### Exercise prompt:
Whenever a line of the entries below holds the string "endoplasmic", copy that line and return it.

### Data provided:
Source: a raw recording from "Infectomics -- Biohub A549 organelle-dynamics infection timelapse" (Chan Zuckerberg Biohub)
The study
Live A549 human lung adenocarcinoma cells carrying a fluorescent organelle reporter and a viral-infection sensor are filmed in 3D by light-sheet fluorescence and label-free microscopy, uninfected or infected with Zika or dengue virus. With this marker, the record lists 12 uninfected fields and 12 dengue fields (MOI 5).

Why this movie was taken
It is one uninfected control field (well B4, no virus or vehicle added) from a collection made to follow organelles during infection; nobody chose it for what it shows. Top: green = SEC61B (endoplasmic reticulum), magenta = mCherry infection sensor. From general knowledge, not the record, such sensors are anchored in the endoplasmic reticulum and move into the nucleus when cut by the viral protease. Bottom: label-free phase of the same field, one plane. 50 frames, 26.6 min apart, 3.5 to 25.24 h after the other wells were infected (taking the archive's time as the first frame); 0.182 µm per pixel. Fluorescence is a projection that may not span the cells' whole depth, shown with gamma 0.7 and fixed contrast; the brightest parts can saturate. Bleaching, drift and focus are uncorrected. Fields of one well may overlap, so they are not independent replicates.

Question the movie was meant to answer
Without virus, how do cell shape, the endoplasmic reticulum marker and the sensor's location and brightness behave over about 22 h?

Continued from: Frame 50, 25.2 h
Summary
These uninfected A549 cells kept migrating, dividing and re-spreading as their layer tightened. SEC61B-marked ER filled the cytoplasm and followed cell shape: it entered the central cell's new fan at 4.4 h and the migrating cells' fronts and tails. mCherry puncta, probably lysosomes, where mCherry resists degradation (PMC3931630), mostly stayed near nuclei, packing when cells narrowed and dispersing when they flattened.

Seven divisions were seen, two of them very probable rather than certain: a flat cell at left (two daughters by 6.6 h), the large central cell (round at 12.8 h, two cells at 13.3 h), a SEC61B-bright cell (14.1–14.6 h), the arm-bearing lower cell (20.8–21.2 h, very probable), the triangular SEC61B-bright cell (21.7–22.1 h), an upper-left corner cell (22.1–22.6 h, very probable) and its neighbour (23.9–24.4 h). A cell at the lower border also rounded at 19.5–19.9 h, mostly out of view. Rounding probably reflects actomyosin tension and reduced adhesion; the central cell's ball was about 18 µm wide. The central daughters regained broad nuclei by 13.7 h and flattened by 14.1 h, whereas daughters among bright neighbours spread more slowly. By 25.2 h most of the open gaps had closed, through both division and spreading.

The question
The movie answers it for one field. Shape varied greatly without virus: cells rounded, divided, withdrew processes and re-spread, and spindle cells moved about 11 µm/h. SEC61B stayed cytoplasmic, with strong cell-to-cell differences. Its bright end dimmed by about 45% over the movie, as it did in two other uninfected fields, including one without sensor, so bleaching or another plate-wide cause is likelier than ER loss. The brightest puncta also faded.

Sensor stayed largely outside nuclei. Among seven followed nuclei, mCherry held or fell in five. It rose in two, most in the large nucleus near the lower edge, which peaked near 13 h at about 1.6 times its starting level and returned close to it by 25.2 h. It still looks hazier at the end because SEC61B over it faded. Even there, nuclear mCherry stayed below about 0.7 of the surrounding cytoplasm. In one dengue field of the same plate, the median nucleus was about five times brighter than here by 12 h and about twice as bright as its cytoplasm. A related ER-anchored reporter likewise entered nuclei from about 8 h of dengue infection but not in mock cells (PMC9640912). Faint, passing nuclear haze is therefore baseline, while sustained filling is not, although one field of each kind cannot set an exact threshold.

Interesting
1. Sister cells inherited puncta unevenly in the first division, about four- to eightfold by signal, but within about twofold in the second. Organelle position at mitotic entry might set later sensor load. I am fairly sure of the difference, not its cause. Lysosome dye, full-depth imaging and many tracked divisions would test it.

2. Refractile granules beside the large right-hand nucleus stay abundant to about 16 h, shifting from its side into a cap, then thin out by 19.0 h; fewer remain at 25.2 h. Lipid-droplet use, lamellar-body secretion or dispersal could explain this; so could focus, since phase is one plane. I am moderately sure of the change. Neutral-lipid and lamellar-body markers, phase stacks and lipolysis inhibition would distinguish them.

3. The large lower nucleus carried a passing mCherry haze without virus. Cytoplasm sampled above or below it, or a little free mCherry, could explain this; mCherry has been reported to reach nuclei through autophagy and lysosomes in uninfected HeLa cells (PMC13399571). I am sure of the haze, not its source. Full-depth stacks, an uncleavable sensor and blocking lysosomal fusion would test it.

* * *

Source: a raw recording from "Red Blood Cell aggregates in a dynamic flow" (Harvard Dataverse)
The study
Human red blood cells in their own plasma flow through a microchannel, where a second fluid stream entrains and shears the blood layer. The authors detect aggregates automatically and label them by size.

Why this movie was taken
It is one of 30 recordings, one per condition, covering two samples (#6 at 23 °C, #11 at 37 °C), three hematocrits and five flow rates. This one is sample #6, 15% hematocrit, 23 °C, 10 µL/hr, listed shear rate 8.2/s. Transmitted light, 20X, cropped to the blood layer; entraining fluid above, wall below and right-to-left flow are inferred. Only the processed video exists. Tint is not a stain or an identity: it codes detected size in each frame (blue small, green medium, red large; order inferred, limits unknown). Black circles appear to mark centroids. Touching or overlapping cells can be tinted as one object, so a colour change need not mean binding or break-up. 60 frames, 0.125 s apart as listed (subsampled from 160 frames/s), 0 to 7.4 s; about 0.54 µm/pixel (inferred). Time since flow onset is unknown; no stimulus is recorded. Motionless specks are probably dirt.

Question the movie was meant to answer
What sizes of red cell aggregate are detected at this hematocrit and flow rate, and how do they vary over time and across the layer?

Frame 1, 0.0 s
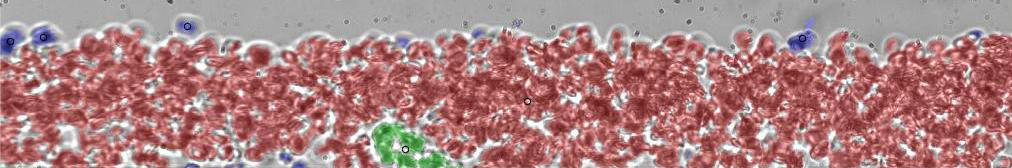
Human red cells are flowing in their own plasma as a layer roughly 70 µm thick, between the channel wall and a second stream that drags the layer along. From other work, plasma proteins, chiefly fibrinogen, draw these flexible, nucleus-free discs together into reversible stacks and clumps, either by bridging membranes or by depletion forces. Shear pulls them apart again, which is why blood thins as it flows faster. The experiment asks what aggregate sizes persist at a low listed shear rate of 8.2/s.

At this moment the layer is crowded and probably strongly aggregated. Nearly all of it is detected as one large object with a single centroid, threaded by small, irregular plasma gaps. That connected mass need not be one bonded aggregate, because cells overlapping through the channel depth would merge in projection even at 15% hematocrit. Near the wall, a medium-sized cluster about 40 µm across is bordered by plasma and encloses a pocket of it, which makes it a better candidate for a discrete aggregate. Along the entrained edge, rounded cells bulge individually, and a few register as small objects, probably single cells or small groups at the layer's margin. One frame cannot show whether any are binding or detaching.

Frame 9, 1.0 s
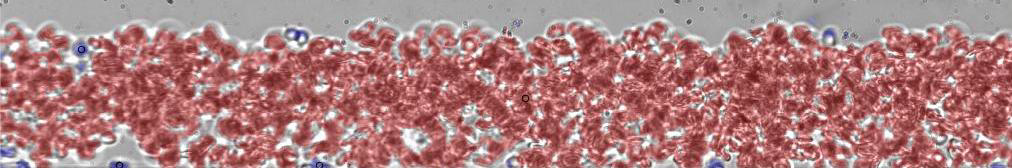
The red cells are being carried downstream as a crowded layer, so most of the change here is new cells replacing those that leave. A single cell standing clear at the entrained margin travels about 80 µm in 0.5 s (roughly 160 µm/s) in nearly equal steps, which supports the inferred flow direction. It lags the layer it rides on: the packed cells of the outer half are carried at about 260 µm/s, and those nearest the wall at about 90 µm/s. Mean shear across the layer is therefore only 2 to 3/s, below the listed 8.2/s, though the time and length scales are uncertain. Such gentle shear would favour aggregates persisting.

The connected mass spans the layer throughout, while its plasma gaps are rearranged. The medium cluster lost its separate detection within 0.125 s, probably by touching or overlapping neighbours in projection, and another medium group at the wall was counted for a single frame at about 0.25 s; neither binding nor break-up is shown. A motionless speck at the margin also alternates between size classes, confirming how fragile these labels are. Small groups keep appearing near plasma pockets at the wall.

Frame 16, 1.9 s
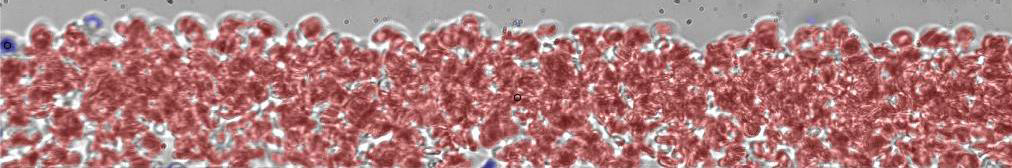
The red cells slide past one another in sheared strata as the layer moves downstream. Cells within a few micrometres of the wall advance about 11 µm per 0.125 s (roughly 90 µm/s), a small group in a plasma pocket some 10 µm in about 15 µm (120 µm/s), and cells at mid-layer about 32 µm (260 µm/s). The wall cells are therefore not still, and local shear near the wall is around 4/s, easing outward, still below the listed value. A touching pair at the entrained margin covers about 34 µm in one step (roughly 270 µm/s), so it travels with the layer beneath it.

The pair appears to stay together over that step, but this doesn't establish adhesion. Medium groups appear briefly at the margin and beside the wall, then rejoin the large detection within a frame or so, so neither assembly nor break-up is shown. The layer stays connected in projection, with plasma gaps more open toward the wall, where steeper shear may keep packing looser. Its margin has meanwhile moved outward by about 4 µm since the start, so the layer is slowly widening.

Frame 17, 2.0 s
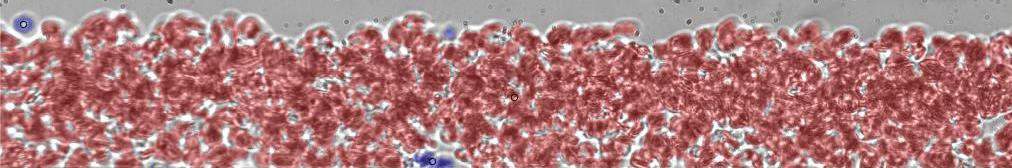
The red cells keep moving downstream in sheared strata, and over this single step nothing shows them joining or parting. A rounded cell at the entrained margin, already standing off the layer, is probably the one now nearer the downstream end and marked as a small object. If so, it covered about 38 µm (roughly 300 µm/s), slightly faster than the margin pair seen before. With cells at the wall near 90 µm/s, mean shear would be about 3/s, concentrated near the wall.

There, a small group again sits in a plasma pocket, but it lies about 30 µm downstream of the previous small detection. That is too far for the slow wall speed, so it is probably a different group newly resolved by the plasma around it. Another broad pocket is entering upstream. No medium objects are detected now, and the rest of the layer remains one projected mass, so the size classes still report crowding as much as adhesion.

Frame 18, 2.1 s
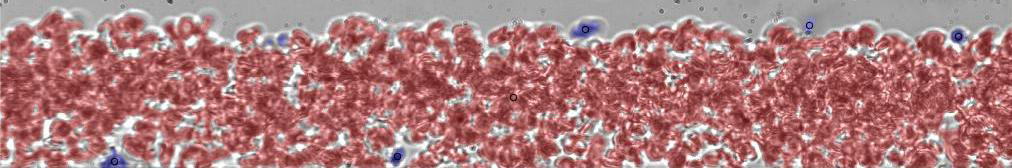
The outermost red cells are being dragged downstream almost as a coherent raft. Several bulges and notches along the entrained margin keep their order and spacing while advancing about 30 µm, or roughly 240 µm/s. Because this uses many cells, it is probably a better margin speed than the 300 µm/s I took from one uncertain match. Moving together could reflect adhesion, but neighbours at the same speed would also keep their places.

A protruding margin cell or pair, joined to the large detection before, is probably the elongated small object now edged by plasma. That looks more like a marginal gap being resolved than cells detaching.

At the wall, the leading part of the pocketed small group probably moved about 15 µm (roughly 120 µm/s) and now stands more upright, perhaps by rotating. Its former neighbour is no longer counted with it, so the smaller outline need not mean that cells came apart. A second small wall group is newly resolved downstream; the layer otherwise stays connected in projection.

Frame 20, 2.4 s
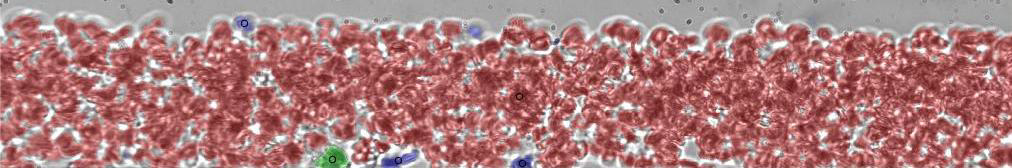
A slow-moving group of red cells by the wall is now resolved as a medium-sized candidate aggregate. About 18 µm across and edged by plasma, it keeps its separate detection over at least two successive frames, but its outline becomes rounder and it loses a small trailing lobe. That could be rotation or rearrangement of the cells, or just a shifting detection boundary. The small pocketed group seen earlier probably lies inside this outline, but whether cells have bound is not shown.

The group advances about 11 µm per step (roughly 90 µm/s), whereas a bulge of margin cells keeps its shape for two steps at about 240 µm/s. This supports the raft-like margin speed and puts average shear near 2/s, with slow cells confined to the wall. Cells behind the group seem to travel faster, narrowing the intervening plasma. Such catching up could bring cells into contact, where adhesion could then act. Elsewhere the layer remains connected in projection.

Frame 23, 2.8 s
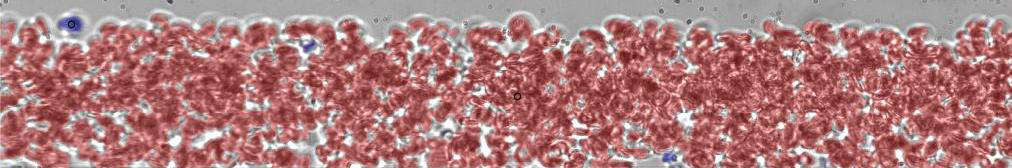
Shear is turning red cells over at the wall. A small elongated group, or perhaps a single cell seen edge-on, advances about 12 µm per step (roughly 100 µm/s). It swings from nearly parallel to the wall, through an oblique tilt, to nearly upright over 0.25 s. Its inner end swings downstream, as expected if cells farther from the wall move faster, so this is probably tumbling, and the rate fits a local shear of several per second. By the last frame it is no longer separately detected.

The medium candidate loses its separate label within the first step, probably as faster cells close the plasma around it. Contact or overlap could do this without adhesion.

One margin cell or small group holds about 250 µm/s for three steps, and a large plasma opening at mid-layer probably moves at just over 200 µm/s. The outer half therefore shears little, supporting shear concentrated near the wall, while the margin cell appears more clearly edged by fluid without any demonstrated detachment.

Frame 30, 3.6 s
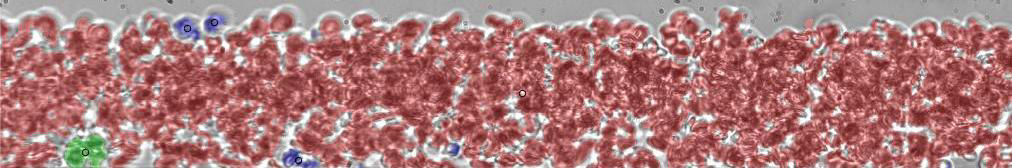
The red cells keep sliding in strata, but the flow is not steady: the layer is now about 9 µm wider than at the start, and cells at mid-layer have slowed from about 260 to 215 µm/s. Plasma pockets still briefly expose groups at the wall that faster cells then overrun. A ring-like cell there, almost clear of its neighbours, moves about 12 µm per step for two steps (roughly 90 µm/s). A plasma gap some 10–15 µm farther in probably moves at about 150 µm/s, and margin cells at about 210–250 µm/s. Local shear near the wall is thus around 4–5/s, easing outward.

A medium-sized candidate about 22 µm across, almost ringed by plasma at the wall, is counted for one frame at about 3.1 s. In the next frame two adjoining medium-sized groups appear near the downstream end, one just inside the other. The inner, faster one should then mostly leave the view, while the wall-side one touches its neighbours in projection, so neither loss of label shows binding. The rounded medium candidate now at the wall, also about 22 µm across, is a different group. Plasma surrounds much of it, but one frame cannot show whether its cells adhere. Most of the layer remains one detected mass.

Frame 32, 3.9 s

---

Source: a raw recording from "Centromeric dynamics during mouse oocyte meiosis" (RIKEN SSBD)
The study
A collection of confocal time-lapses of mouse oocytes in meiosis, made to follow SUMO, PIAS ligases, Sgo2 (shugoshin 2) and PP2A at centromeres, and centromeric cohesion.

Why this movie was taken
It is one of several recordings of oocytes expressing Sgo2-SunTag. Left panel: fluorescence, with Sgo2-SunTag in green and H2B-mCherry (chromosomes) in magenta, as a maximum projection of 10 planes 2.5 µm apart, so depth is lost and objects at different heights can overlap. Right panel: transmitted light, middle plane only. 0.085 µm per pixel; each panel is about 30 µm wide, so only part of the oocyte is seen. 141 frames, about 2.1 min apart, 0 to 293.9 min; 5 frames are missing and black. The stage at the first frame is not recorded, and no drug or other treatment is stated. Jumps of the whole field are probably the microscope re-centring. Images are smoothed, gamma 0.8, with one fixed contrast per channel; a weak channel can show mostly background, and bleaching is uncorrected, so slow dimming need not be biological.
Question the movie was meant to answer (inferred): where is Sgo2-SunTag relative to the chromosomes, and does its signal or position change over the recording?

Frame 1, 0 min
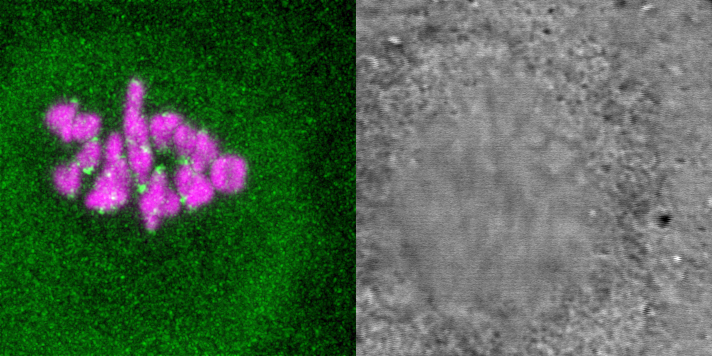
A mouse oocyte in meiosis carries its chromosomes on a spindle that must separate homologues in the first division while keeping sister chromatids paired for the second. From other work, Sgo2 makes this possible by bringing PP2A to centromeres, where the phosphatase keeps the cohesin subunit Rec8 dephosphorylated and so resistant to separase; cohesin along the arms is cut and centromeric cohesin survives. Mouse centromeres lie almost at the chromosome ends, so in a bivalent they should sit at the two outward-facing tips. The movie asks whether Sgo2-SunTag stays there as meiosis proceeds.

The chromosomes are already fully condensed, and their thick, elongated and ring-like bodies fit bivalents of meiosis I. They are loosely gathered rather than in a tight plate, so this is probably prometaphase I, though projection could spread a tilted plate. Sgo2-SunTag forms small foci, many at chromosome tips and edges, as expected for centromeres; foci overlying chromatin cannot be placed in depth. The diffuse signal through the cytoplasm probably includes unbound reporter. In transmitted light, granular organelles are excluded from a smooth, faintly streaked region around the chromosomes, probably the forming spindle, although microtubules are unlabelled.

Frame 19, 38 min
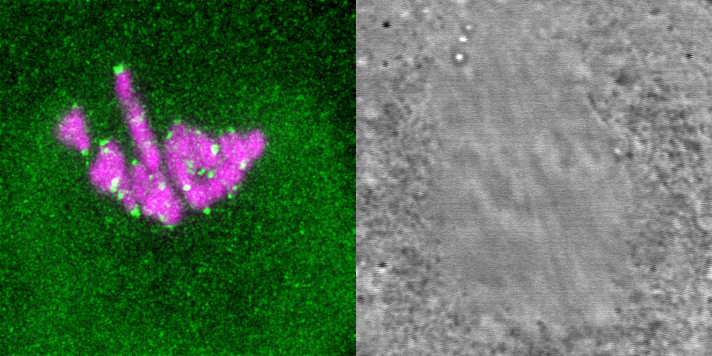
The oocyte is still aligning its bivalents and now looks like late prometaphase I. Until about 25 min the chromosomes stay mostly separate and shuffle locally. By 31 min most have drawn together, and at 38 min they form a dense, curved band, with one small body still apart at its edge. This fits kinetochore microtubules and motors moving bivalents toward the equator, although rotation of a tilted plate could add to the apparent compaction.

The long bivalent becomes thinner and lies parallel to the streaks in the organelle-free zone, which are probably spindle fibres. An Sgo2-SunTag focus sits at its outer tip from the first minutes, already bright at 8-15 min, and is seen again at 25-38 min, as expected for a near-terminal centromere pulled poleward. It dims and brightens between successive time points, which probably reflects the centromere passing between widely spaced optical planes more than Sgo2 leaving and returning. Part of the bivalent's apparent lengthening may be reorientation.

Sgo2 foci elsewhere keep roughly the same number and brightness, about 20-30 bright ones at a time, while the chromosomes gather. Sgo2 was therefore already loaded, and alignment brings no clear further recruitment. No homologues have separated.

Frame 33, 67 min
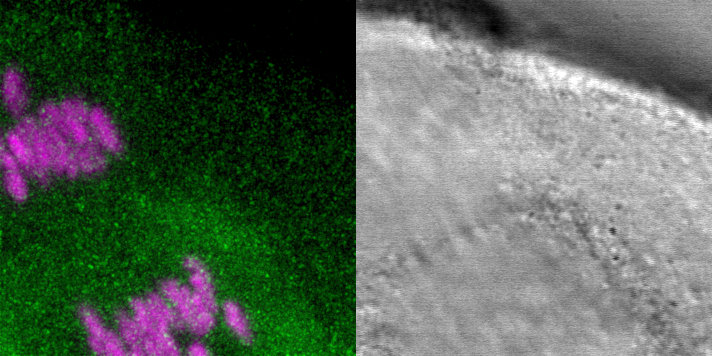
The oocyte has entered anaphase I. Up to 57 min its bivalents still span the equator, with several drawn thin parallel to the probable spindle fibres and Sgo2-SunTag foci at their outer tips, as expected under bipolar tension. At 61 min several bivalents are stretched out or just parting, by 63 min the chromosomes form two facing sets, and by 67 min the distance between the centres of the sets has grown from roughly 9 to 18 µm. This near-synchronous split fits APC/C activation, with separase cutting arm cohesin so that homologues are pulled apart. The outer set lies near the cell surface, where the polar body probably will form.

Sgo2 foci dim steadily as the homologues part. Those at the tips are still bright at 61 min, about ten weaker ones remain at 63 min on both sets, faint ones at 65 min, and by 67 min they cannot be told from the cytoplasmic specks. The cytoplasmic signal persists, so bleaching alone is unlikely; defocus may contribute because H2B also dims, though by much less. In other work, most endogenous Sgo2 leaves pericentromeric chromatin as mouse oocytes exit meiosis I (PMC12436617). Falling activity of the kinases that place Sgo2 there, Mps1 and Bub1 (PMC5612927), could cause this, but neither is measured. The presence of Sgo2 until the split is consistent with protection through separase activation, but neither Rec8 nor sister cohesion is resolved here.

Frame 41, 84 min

### Task response:
It is one uninfected control field (well B4, no virus or vehicle added) from a collection made to follow organelles during infection; nobody chose it for what it shows. Top: green = SEC61B (endoplasmic reticulum), magenta = mCherry infection sensor. From general knowledge, not the record, such sensors are anchored in the endoplasmic reticulum and move into the nucleus when cut by the viral protease. Bottom: label-free phase of the same field, one plane. 50 frames, 26.6 min apart, 3.5 to 25.24 h after the other wells were infected (taking the archive's time as the first frame); 0.182 µm per pixel. Fluorescence is a projection that may not span the cells' whole depth, shown with gamma 0.7 and fixed contrast; the brightest parts can saturate. Bleaching, drift and focus are uncorrected. Fields of one well may overlap, so they are not independent replicates.
Without virus, how do cell shape, the endoplasmic reticulum marker and the sensor's location and brightness behave over about 22 h?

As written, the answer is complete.